━━ Data for this task

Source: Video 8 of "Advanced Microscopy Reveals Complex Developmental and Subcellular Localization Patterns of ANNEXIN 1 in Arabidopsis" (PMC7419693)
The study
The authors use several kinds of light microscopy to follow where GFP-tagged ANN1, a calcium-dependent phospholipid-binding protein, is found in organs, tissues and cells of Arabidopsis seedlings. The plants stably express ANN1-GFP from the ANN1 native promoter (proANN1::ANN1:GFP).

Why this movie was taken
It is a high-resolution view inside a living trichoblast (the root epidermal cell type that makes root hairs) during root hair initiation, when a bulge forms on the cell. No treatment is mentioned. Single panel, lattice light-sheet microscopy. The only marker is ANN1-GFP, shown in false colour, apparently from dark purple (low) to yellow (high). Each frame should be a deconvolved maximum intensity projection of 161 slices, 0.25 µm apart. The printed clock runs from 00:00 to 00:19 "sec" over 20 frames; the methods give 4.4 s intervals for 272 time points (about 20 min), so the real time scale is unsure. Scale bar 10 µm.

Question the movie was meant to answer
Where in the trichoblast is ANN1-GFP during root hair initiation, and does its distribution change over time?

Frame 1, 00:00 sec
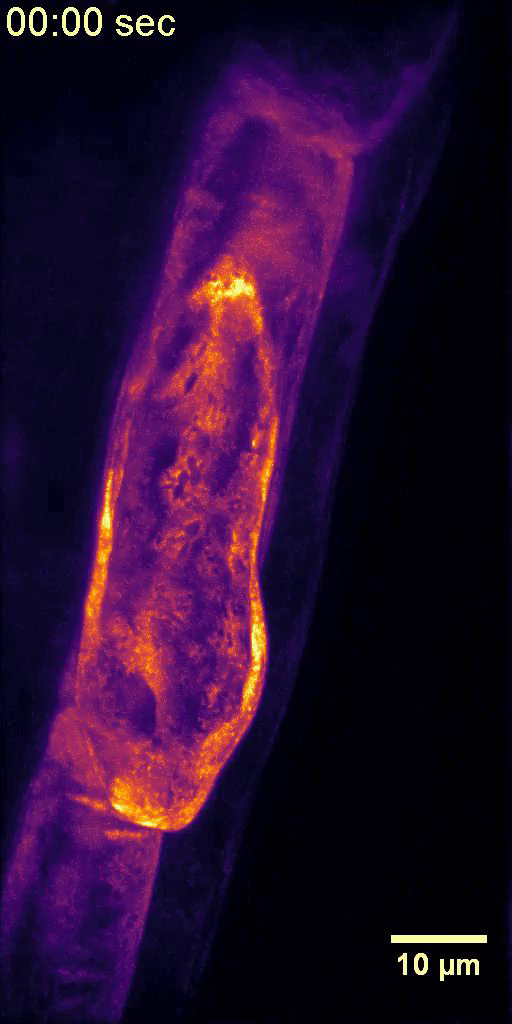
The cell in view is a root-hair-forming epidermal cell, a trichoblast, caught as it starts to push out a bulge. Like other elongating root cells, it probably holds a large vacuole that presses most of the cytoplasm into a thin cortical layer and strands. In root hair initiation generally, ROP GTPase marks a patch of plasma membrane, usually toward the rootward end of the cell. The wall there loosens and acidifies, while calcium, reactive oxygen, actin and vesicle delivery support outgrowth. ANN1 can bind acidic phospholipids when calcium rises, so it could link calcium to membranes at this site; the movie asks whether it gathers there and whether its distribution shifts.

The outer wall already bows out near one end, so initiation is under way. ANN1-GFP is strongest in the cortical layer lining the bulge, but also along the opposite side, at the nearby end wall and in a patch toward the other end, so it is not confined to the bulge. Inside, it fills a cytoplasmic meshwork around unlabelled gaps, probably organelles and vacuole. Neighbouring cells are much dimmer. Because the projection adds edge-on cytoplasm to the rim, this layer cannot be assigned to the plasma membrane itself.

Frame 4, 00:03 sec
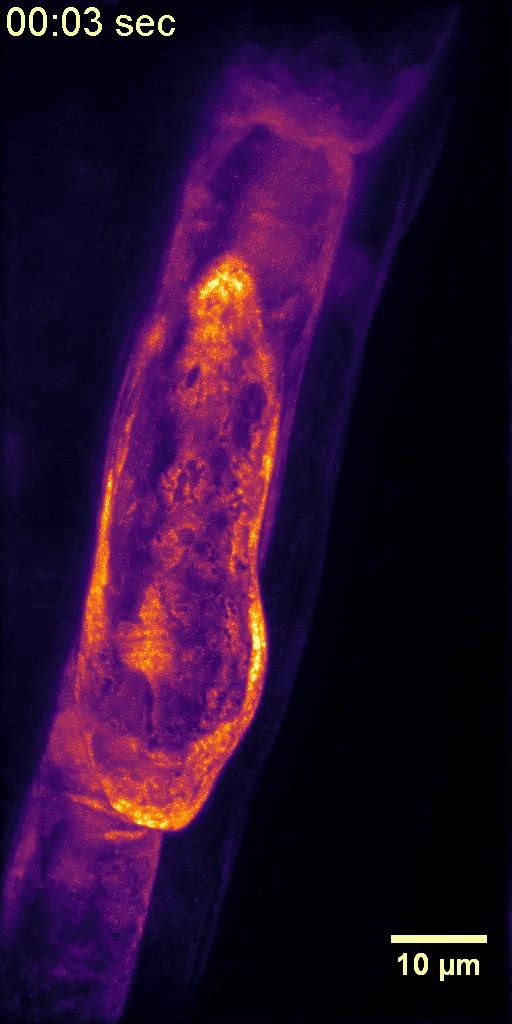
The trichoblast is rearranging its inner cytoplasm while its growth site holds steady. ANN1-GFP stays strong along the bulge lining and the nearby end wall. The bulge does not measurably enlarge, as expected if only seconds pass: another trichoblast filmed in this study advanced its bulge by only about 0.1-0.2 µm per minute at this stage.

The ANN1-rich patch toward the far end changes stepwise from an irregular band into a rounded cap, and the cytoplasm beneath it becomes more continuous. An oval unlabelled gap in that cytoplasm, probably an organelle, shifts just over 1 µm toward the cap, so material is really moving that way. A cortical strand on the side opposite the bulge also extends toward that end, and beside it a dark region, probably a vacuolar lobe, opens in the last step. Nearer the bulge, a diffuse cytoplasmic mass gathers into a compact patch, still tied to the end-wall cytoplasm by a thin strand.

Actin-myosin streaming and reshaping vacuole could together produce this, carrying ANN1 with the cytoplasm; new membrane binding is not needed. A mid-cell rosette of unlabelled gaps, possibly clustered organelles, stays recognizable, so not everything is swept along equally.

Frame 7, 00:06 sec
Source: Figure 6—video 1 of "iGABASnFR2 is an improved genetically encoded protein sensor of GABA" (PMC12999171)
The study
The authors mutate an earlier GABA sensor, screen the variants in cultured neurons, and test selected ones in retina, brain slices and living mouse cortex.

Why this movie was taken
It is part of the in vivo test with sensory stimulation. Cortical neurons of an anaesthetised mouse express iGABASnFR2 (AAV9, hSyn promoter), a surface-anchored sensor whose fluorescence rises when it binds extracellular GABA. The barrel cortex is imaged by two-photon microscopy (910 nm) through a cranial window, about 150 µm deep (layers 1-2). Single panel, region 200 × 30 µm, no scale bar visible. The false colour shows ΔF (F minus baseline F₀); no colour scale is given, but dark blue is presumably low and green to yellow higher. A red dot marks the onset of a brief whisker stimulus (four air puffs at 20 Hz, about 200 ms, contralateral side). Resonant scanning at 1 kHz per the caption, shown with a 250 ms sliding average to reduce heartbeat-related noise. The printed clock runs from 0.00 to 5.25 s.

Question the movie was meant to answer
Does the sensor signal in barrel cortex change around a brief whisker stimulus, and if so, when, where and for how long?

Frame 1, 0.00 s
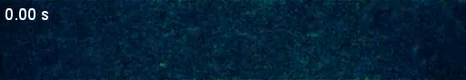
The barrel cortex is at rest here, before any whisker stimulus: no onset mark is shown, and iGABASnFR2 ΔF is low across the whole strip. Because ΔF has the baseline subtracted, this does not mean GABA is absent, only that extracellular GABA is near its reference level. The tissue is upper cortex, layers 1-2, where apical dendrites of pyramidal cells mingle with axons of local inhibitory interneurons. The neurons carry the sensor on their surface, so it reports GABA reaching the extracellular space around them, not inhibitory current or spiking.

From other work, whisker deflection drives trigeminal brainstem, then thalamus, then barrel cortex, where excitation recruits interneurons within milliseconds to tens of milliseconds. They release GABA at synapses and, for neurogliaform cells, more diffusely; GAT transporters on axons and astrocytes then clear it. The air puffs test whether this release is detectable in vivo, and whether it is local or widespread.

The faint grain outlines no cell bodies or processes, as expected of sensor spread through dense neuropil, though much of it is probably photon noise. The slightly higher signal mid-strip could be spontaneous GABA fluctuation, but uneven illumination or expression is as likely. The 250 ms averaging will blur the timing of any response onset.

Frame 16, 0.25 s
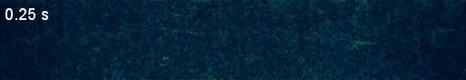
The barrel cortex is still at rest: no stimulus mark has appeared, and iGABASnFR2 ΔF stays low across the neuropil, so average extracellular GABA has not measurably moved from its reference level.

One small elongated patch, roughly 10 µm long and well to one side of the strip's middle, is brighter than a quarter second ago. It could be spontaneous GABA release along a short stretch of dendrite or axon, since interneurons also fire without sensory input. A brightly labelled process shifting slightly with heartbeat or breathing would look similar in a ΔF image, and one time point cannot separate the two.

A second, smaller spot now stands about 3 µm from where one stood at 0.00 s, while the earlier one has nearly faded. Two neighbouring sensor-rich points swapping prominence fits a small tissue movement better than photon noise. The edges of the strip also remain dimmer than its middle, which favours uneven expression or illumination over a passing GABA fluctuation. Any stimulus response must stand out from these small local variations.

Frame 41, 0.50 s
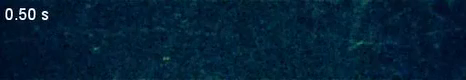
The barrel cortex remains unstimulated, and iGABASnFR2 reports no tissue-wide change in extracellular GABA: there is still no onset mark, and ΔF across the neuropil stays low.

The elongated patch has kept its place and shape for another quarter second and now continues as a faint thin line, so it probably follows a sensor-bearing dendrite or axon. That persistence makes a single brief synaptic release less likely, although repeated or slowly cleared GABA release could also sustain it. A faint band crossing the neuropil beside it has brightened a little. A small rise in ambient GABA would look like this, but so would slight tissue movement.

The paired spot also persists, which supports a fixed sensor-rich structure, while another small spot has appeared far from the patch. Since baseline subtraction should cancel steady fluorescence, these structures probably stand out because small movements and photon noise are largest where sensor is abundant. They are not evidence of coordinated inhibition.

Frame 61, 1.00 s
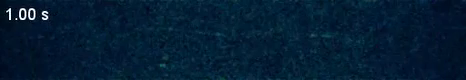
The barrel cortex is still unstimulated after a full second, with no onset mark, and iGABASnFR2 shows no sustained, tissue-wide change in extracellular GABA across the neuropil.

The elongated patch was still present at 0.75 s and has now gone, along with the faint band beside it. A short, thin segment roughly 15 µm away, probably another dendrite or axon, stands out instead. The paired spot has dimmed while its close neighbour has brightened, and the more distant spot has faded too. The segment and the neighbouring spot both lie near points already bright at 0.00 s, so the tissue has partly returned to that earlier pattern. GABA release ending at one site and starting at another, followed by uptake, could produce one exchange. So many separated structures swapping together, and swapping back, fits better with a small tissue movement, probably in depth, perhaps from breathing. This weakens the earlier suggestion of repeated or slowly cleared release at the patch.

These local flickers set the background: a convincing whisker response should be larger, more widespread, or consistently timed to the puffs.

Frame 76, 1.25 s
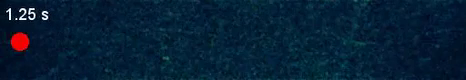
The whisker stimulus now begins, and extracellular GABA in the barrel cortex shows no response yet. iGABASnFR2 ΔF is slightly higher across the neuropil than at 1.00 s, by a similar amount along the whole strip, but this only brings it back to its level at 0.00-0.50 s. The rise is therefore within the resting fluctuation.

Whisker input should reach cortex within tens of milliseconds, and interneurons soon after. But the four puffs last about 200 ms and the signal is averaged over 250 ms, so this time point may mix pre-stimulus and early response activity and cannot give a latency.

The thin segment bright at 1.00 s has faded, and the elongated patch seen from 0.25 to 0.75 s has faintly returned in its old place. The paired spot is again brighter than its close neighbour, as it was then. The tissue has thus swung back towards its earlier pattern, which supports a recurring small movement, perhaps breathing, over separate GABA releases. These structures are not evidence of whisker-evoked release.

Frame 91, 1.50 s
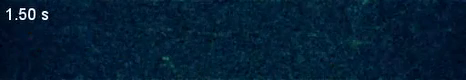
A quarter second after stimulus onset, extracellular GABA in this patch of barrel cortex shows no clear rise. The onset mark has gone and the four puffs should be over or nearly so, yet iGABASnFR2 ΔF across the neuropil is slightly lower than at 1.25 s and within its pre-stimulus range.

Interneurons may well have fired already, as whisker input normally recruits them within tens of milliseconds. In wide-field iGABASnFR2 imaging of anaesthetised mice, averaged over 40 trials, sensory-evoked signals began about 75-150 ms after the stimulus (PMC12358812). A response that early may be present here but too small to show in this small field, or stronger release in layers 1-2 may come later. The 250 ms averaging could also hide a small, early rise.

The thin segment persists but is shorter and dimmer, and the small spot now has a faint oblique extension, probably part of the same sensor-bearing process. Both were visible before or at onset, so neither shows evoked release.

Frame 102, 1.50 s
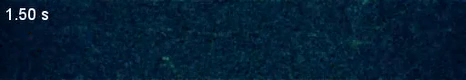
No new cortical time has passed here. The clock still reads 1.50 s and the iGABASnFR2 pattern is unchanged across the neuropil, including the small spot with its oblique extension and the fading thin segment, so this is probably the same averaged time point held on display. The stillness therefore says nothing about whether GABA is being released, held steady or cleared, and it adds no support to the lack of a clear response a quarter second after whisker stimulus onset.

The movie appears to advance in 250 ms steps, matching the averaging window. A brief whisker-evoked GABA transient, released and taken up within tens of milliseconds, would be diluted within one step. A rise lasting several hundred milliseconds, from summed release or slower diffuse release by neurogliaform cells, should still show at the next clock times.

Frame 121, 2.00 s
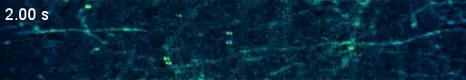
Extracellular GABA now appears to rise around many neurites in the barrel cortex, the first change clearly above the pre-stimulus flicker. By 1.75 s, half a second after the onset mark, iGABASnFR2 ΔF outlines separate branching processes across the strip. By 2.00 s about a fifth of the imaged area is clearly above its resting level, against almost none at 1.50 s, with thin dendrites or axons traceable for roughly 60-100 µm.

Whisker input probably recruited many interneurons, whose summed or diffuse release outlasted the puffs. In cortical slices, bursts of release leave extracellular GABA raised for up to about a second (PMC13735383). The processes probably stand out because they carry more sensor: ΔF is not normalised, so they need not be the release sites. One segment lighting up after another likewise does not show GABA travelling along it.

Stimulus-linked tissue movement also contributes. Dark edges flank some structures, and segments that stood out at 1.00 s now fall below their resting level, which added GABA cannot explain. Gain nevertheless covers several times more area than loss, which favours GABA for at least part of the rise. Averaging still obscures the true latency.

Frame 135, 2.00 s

━━━━

## Problem
Reproduce exactly the lines of the data above that run from the line with "Frame 102, 1.50 s" down to the line with "No new cortical", both ends included. Pictures do not belong in the copy.

## Response to the exercise
Frame 102, 1.50 s
No new cortical time has passed here. The clock still reads 1.50 s and the iGABASnFR2 pattern is unchanged across the neuropil, including the small spot with its oblique extension and the fading thin segment, so this is probably the same averaged time point held on display. The stillness therefore says nothing about whether GABA is being released, held steady or cleared, and it adds no support to the lack of a clear response a quarter second after whisker stimulus onset.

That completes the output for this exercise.